Старушка промолчала, перепуганная, не знала что отвечать…
— А, мать? Знаю мать… Ну, здравствуй, мамаша, поди поцелуй меня…
— Павел Павлыч, вы бы спать…
— Ага, — заревел он, — и ты не хочешь?.. Поцеловать меня не хочешь?.. Так… Э-эх, сукины дети, — ударил он кулаком по залитому вином столу, усеянному осколками разбитых стаканов.
Руку распорол в кровь и, глянув на нее, распоротую, окровавленную, вдруг утих.
Луша сейчас же стала ему завязывать тряпкой, а Грошев все целовал, целовал ее в голову, пока не подвели его к дивану. Ткнулся одетый, быстро уснул, мерзко-пьяно расхрапелся.

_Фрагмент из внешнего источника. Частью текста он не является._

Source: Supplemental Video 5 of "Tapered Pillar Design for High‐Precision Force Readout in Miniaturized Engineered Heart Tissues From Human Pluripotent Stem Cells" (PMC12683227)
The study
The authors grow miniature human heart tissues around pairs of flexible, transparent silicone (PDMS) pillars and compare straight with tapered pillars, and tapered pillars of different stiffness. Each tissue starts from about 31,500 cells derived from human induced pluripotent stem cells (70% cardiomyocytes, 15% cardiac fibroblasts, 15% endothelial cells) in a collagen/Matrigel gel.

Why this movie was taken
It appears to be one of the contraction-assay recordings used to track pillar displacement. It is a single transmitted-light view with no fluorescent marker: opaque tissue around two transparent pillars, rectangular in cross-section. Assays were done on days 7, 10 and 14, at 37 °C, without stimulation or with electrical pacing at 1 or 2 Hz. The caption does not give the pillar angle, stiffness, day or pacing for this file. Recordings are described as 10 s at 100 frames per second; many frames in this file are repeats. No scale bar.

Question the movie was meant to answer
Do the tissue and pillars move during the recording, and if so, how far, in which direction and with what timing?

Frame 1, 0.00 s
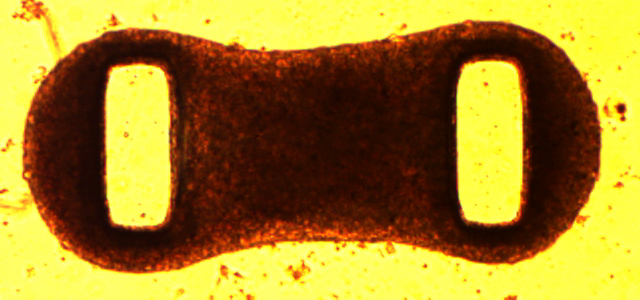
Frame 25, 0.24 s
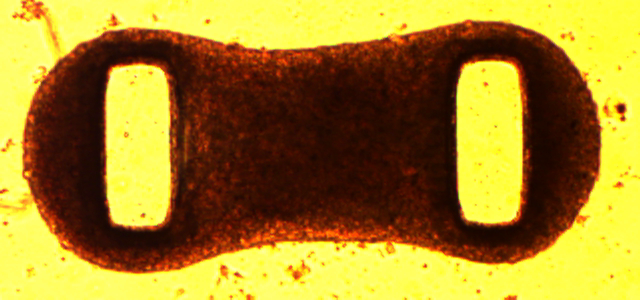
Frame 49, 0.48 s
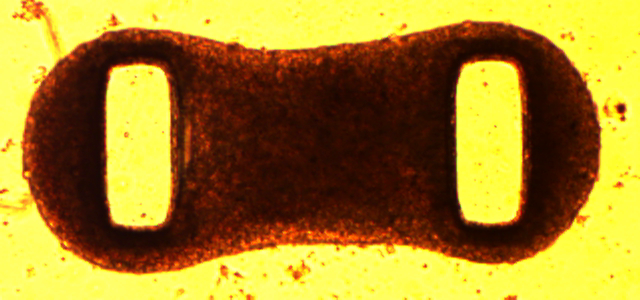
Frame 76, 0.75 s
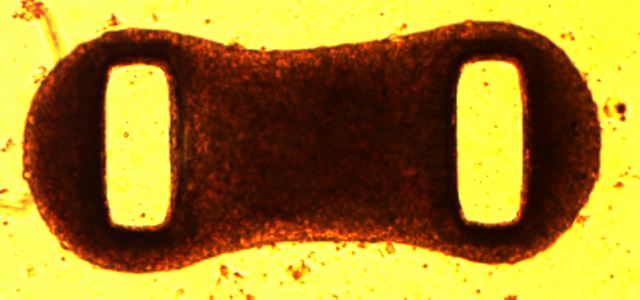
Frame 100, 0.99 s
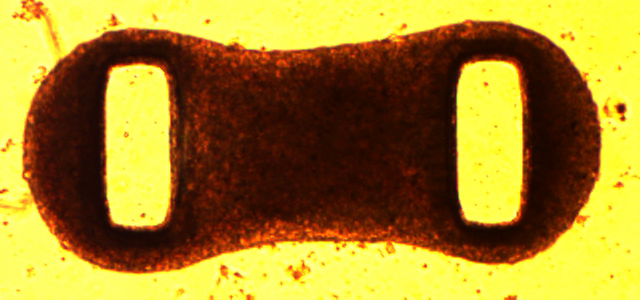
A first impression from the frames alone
Free edges move out of phase, so the tissue sways sideways within each beat. Seen, as measured in the notes: one edge bulges first, peaks near 0.28 s and partly falls back while the tissue is still shortening; the other starts later, travels about 1.2% of waist width and is still nearly full when the pillars have begun to recoil. Tissue in the middle shifts toward the later edge. Established: shortening of near-constant-volume muscle thickens it, but a uniform band should broaden on both sides together. Inference: either excitation crosses the waist with a delay, or one side has stronger or more myocytes and the band bends as it pulls. The partial fall-back of the first edge before peak pull suggests that the later side drags the midline over.

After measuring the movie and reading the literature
Heart tissue sways sideways within each paced beat
In every beat this miniature heart tissue first shifts slightly toward one long edge and then swings further toward the other as it shortens; three of five sister tissues show a similar early swing that mostly just returns to the middle, and two do not.

The cause cannot be settled from these files: there is no voltage or calcium signal, no electrode map and no spontaneous-beat control. The motion itself is clear.

The tissue beats at 1.0 Hz, so it is probably paced (inference). In each beat the upper free edge bulges 0.99 px by 0.28 s, then sinks back while the pillars are still being drawn together. The lower edge is first pulled slightly in, then travels 2.5 px out, 1.3% of waist width, and is nearly full when the pillars have begun to recoil. The edges are 95 ms apart with SD 1 ms in 9 of 9 beats; debris and pillars move far less. Drift or noise would not do this.

Total widening here keeps time with shortening, so this is normal thickening plus a sideways sway: 0.4 px up, then 0.9 px down. That agreement is not general; in four of the six movies the two differ by 14-44 ms. The sway is wider than first described, because the end caps beyond both pillars join in.

Three of five other movies (3, 7, 8) repeat the early sway, toward the lower edge, in every beat. There the midline mainly comes back to rest by peak pull, with a small later overshoot; the large swing across is seen only in Video 5. Video 4 is almost symmetric and Video 6 shifts one way.

In Video 5, interior bands clear of the edges shorten in order, the upper 26 ms earlier at onset and 46 ms at half-rise; Videos 4 and 6 show almost no difference. This favours uneven timing of contraction. Yet Video 7 has the same order and opposite sway, Video 8 is weak and Video 3 flips with threshold. So only one of four swaying tissues clearly fits the simple rule, and sway direction should not be read as activation order. Conduction alone would need about 0.5-0.9 cm/s on an inferred scale, far below longitudinal speeds of 21-39 cm/s in another engineered heart tissue, though transverse speed here is unknown. Pacing geometry, roll through the focal plane and uneven attachment remain untested.

The paper reports pillar-derived force, speed, tension and work; I found no sideways motion in the text read or in Figures 1 and 3-6 or Supplementary Figures 2-3. The nearest known paper, PMC13492994, already finds lateral deformation as the second main mode at peak contraction in 670 microbundles. What is left as new is the order of events within the beat, in a small set from one laboratory.

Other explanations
1. Conduction delay across the waist as sole cause, ~12%. For: Video 5 interior order. Against: scale inferred from 850 um pillar spacing over ~347 px (~2.4 um/px) makes the lag ~0.5-0.9 cm/s; another EHT conducts longitudinally at ~39 cm/s, 21 cm/s at fastest pacing, and one arrhythmic recording 1.6-0.7 cm/s (PMC13710728). Transverse speed here unknown; Video 7 direction contradicts. Not excluded.
2. Pacing field exciting one edge first, ~8% as sole cause. Bipolar 10 ms pulses could give a lead of order 10 ms (inference); edge lags are 95-158 ms. Electrode axis not given; untested.
3. Roll or out-of-plane motion, ~12%. For: caps and waist move together; one focal plane. Against: pure roll would not carry both silhouette edges the same way nor give the interior lag. Untested in depth.
4. Passive stiffness or adhesion asymmetry or edge straightening alone, ~7%. Edge concavity did not predict outward travel (12 edges, rho -0.48, p 0.12); stiffness and adhesion untested.
5. Drift, fluid kick or tracking artefact, ~1%: debris and pillars nearly still, beat SD of lag 1-3 ms.

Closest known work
Nearest: PMC13492994 (opened at keyword passages). 670 hiPSC cardiac microbundles; second principal component of peak-contraction displacement is 'principally governed by lateral deformation', with strain-peak asynchrony and synchrony measured. Same: sideways deformation and regional asynchrony are known. Left as new: the within-beat sequence, one edge out then back while the other follows, with end caps moving too. Not found in the passages read; I did not read the whole paper.
PMC10965069 (opened at keyword passages): full-field tracking 'consistently reveals heterogeneous contractile behavior'; no reversing sway in passages read.
PMC13710728 (opened at keyword passages): EHT conduction speeds; not sideways motion.
PMC11304080: pillar tracking, title and abstract opening only, not opened.

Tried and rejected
Waist-only bending: caps move too, 4 of 4 swaying tissues. Sway toward the first-shortening side as a rule: 1 of 4 clear, Video 7 contrary. Widening always in step with shortening: within 5 ms in only 2 of 6. Reversal as a full opposite swing in all: only Video 5. Concavity predicts travel: no. Edge-touching strain blocks not relied on (silhouette motion biases them). Video 3 interior vectors unreliable. Searches found no direct match.

— Что это, Лушенька? — с тревогой спросила Арина Сергеевна дочь, указывая на Пал Палыча…
— А это, мама, на именинах он… случайно… Это ничего… Вы не обижайтесь; когда трезвый, — он хороший.
Всю ночь не спала — проплакала Арина Сергеевна, плакала и Луша. Но не разговаривали больше. Обе молчали.
В другой раз как-то зашла Арина Сергеевна, а он ночью снова пьяный.
— Сашка, Сашка! — кричит девчонку-прислугу, — что у тебя, подлая, лампадка не зажжена?
Девчушка, было, за лампадку, а он стук ей по затылку. Выхватил лампадку от иконы, да плесь ей в лицо остатками масла.
— Живо, дрянь поганая!
И когда девочка налила, зажгла:
— Сашка, молись! — скомандовал он.
Девочка робко зашевелила пальцами по лбу, по плечам, по животу.
— Да не так, со слезой, гадина!
Девчушка растерялась окончательно, и смешно, так жалостно, зашмыгала носом…
— На колени! — ревел Грошев.
Девчушка кувырнулась на колени.
— В поклоны! Да крепче лбом по полу стучи, сука!
— Оставь, Павлуша, оставь! — подошла, было, Луша и взяла его за руку…
— Прочь, Лушка, прочь!.. А ну сама молиться! С Сашкой…
— Павлуша, подумай…
— Молиться! сейчас же! — бросился он на нее с кулаками.